What to work on — Your answer should be every line below that includes the word "plate".
+++ Records supplied
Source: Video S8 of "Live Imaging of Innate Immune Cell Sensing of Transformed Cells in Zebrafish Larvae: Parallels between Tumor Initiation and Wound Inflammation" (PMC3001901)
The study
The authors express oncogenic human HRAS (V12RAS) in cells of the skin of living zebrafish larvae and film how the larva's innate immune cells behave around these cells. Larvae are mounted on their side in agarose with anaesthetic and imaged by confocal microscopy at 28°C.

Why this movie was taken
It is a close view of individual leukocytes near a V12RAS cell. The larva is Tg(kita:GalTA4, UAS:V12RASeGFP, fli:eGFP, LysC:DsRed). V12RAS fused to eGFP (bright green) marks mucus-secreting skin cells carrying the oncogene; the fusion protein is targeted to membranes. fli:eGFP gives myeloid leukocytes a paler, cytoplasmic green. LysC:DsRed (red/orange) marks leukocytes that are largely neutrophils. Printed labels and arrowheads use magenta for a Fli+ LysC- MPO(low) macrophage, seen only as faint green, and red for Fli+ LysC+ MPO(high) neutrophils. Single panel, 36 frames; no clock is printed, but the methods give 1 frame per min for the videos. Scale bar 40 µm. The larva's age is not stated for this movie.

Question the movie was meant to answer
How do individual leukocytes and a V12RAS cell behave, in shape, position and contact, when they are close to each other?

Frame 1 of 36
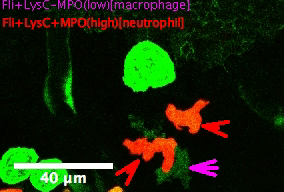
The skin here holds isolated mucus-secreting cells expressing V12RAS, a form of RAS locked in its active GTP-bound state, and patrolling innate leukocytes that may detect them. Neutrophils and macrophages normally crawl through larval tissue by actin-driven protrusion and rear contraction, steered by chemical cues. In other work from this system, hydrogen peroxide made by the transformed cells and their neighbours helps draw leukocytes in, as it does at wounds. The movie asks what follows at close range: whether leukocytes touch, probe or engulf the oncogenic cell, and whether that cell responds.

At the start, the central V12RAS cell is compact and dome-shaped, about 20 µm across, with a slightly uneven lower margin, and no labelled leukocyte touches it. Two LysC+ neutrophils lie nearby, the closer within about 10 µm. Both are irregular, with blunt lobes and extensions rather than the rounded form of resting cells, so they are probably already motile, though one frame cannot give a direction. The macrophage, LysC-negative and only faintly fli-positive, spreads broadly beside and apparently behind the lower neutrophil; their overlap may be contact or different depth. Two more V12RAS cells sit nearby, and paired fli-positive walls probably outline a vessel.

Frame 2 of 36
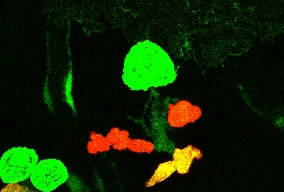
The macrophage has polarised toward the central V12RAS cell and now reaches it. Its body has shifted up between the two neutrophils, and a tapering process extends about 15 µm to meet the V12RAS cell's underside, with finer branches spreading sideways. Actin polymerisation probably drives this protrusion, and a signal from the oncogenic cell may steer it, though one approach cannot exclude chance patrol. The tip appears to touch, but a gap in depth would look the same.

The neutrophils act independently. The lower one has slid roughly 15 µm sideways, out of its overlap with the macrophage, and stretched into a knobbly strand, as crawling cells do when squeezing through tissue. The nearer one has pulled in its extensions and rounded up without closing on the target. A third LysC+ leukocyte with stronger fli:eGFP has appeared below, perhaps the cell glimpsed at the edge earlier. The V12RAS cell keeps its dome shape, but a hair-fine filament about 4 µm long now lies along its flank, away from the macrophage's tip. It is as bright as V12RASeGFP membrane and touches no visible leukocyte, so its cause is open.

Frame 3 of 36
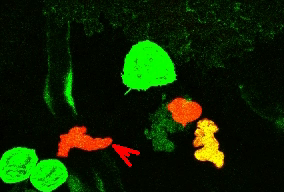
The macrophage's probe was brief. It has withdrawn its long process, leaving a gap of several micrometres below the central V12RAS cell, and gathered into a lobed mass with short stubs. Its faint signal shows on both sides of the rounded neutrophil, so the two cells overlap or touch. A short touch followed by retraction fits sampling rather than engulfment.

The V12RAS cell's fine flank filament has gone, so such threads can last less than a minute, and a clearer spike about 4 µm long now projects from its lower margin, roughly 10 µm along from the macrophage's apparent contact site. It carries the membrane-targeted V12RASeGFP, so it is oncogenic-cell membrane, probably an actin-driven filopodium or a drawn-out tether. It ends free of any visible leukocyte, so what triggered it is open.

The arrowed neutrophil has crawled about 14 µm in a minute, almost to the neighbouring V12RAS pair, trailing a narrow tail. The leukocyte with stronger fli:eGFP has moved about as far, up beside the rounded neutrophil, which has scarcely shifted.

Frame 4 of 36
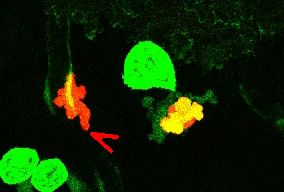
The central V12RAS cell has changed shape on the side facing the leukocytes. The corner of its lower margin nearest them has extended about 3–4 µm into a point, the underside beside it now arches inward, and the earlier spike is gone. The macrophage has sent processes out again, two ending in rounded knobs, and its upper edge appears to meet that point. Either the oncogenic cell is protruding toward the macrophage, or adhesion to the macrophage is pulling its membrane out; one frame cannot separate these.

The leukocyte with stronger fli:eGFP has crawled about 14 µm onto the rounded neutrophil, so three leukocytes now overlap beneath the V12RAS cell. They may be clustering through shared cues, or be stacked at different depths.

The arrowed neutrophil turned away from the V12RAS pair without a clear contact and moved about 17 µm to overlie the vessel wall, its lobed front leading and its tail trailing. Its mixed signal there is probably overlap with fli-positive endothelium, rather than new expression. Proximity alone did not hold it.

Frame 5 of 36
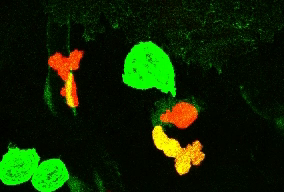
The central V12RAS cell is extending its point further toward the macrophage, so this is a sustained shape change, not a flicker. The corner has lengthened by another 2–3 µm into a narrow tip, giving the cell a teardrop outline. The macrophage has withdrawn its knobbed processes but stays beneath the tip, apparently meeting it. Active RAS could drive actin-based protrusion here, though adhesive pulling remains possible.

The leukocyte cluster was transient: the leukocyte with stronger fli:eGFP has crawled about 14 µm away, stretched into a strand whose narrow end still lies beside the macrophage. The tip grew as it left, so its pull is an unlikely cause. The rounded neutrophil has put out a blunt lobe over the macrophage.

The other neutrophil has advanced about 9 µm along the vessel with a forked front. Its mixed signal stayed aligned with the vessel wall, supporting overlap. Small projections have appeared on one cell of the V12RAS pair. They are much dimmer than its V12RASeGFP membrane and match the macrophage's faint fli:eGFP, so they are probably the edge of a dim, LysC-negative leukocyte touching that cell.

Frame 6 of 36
++++++
+++ Records supplied
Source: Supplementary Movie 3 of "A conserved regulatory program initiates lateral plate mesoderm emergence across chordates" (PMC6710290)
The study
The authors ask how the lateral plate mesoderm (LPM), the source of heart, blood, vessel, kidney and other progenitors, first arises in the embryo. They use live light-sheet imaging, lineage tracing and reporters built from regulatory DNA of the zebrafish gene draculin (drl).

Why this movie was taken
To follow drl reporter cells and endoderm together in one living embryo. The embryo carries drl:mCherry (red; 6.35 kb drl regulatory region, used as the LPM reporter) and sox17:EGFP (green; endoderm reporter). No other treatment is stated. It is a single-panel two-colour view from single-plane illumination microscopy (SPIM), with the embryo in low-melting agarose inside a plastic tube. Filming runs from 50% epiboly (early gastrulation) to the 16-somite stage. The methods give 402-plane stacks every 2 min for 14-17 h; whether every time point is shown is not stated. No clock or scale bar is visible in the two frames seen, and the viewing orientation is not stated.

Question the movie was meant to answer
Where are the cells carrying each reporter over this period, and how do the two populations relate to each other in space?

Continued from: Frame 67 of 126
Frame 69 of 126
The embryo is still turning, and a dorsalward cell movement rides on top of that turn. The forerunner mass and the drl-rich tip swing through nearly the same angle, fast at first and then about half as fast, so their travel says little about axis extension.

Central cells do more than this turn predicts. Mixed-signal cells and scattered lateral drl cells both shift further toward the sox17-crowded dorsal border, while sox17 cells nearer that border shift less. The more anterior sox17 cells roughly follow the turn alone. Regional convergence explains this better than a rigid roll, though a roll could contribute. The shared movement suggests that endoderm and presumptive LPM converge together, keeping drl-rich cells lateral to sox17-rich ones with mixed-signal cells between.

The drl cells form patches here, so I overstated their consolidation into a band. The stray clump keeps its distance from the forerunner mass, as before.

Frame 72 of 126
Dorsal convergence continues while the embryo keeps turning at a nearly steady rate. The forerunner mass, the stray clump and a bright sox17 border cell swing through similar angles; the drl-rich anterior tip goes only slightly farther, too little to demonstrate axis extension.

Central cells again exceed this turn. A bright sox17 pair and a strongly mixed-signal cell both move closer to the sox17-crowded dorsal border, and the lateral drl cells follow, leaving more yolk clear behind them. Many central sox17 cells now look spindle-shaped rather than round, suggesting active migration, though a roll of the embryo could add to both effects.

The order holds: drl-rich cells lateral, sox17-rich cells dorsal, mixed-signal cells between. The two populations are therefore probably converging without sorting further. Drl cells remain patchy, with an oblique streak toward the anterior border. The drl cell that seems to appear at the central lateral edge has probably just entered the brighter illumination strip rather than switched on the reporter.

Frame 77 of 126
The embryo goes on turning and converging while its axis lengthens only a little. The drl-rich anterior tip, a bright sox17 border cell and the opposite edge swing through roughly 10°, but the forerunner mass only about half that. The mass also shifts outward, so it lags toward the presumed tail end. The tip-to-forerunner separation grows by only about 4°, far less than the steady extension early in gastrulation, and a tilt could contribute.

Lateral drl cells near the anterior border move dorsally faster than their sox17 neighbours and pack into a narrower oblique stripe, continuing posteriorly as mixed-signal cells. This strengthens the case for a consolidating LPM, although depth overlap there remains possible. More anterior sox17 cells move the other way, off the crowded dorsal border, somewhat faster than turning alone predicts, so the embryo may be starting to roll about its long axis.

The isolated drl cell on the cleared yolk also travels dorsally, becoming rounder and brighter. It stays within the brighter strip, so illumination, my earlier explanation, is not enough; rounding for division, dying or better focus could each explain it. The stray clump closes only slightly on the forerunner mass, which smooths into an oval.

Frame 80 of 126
++++++
Response —
Source: Supplementary Movie 3 of "A conserved regulatory program initiates lateral plate mesoderm emergence across chordates" (PMC6710290)
The authors ask how the lateral plate mesoderm (LPM), the source of heart, blood, vessel, kidney and other progenitors, first arises in the embryo. They use live light-sheet imaging, lineage tracing and reporters built from regulatory DNA of the zebrafish gene draculin (drl).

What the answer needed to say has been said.